*** Data for processing ***

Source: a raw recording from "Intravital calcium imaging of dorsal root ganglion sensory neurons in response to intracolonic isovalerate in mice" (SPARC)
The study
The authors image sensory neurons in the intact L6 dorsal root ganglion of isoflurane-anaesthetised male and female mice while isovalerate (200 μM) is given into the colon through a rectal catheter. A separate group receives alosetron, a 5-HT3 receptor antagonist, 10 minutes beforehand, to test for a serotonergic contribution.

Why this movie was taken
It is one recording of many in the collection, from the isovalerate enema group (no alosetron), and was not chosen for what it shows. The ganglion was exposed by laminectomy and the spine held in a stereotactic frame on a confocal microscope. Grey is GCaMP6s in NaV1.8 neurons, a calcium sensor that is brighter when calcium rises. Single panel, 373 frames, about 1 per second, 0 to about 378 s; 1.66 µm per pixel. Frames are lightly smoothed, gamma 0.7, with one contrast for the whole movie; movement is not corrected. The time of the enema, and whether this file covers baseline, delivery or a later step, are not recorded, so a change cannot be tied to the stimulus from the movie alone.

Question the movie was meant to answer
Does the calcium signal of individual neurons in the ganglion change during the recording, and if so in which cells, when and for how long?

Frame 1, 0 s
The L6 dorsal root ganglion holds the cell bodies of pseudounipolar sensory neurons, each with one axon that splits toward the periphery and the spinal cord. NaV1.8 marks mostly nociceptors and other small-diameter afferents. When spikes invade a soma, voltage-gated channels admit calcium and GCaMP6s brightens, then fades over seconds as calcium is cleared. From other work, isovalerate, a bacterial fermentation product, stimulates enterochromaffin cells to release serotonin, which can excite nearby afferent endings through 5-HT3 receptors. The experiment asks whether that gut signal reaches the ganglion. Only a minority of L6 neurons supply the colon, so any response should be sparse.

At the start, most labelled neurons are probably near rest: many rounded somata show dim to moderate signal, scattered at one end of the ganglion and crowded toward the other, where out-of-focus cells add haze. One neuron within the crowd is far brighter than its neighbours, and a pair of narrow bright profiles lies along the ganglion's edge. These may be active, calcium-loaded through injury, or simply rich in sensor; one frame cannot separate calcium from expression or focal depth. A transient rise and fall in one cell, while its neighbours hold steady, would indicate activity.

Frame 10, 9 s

***
*** Data for processing ***

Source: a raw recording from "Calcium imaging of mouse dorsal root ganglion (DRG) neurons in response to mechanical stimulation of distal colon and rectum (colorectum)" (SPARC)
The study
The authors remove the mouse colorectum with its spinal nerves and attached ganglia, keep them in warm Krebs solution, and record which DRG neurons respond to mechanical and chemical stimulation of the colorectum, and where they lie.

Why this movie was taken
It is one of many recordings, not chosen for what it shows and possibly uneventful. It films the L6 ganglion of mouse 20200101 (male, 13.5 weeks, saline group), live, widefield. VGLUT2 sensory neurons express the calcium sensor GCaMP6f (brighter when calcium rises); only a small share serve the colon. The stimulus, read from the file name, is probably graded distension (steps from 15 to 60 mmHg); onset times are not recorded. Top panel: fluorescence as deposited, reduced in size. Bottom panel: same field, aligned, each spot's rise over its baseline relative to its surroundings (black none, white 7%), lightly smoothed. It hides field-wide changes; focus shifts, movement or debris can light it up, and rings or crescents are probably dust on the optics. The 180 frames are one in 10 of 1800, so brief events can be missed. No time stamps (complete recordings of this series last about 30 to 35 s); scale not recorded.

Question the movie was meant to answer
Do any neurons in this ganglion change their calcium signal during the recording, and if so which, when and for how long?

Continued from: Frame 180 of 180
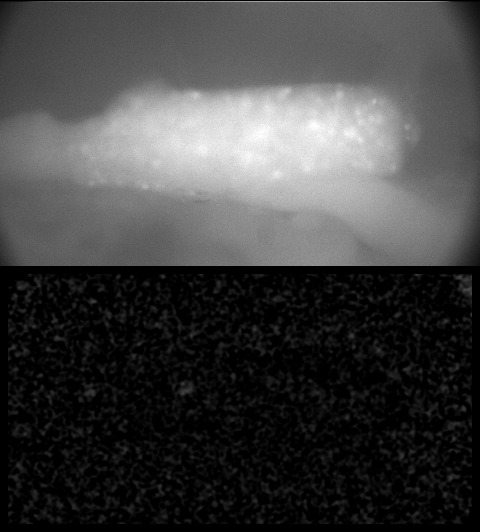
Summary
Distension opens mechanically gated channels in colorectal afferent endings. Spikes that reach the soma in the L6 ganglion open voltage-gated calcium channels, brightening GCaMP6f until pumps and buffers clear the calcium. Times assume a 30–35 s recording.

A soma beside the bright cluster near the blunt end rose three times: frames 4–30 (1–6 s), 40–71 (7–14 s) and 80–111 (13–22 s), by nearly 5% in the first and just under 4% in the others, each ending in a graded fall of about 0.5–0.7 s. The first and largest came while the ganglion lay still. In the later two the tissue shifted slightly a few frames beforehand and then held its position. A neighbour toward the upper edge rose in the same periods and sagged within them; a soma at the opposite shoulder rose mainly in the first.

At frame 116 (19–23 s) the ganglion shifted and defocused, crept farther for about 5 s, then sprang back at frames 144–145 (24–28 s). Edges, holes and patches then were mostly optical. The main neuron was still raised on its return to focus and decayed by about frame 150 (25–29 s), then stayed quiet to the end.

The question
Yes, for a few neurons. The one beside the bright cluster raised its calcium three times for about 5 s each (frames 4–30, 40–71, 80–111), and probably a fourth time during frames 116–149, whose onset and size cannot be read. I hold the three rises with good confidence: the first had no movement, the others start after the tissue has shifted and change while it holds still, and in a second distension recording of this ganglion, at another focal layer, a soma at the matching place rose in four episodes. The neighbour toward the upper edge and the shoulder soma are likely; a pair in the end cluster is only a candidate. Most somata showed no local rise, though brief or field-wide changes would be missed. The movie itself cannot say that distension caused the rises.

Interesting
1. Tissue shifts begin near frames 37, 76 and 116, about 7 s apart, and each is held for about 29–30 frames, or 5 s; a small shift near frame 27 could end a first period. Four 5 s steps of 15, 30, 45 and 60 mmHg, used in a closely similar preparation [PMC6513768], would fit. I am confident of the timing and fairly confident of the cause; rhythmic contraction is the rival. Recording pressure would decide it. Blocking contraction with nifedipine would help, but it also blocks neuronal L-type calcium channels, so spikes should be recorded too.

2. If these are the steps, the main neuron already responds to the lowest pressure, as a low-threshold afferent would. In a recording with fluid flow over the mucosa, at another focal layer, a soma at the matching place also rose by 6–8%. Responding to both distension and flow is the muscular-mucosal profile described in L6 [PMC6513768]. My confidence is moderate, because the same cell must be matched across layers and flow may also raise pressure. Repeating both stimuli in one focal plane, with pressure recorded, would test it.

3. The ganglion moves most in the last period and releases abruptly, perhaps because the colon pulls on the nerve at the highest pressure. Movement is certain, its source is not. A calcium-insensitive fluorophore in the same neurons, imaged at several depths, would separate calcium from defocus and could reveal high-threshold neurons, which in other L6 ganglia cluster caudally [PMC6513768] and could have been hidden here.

***

What you are asked to do » Looking at the records above, return exactly the lines from the line with "Do any neurons" to the line with "Continued from: Frame 180 of 180", both ends included.

The answer »
Do any neurons in this ganglion change their calcium signal during the recording, and if so which, when and for how long?

Continued from: Frame 180 of 180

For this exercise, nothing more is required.